Magura Cave, Municipality Belogradchik

Magura is located in northwestern Bulgaria on about 180 km from Sofia. It is on 17 km from the town of Belogradchik, on 1.5 km from the village Rabisha, and on 35 km southwest of Vidin. Cut into the limestone Rabisha hill (461 meters above sea level). It is one of the biggest caves in Bulgaria - total length of the existing galleries is about 2500 meters. It consists of a main gallery, pointing southeast - northwest and three side branches. The galleries are enormous in size - length over 200 meters, a width of more than 50 meters and a height of over 20 m.

The cave is developed for visitors and it is declared a tourist attraction in 1960 with an area of 83 hectares and location Ribasha village, municipality of Belogradchik, Vidin region. Cave is electrified. Its underground labyrinths have a length of about 2.5 km with spectacular halls, stalactites and stalagmites and rare cave formations. In addition to its beauty and impressive size, it impress with "Big Stalactone" - height over 20 meters and diameter in the base of 4 meters, and " Fallen Pine" is the largest stalagmite in the studied Bulgarian caves with length over 11 m and diameter at the base of 6 m.

Pearls of the cave are the unique rock paintings filled with bat guano (droppings). They are multi-layered and from different eras - Epipaleolith, Eneolith, the beginning of the Bronze Age. The drawings in the cave "Magura" represent dancing women, dancing and hunting men, disguised men, large variety of animals, "staggered" boards, suns, stars, tools, and plants. Solar calendar from the Late Eneolithic and supplements in Early Bronze Age is with quite accurate records. Through these pictures was preserved the information about regional calendar with events and feasts along with their symbols and specific characters.

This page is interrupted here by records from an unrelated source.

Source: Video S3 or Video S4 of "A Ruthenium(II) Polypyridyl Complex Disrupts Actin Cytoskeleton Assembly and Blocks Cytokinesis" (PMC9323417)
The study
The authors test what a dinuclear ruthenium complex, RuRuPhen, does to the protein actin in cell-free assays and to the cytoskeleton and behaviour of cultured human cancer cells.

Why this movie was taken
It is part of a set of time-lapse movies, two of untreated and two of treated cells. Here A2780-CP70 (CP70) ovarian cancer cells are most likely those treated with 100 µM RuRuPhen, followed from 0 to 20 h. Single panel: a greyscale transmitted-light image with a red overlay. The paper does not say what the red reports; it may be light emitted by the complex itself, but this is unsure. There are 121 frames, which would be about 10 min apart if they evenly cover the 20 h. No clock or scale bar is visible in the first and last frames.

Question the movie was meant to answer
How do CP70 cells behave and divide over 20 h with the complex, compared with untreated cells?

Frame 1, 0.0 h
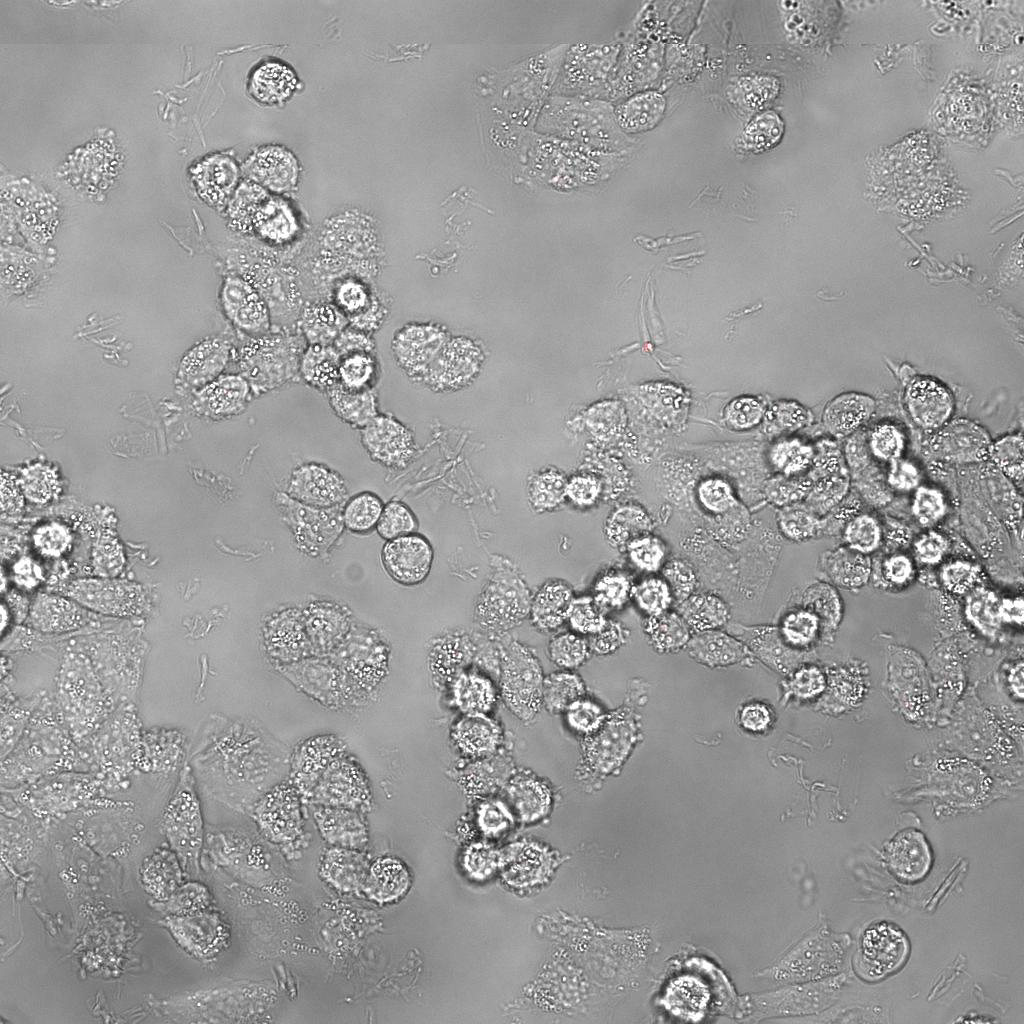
CP70 cells are adherent ovarian cancer cells, derived in other work as a cisplatin-resistant line, and their shape depends on actin. Actin polymerisation pushes out the flat cell edge, actomyosin bundles pull against adhesions, and the contractile cortex rounds a cell up for mitosis before an actomyosin ring cleaves it in two. A closely related report says the phenanthroline dinuclear complex binds G-actin in live CP70 cells, hinders filament assembly, blocks late cytokinesis and slows movement [PMC9890726]. Spreading, migration and the final separation of daughters are therefore the steps to watch, and 20 h is long enough for many cells to attempt a division.

The starting state of the population cannot be read here. Except for a narrow strip along the upper edge, this frame repeats the scene recorded at 7.7 h, so its rounded cells, its touching smooth trio and its specks of overlay signal say nothing about the first minutes of treatment. Within the true strip only the upper parts of a few attached cells show, with thin edges and granules or vesicles in their cytoplasm. They are spread at this point; whether the rest are attached, mitotic or dying is unknown.

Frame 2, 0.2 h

The images have analogies with famous cultural centers in Italy, the Iberian Peninsula and Asia. Undoubtedly they belong to the Mediterranean environment of prehistoric art. Some of the images are very complex compositions and hint at the diversity of ideas in a rich forms and ideologies, mythologies and intelligence world. The drawings in the "Magura" determine the nature and of a temple for a long period of time - from the Neolithic to the Iron Age.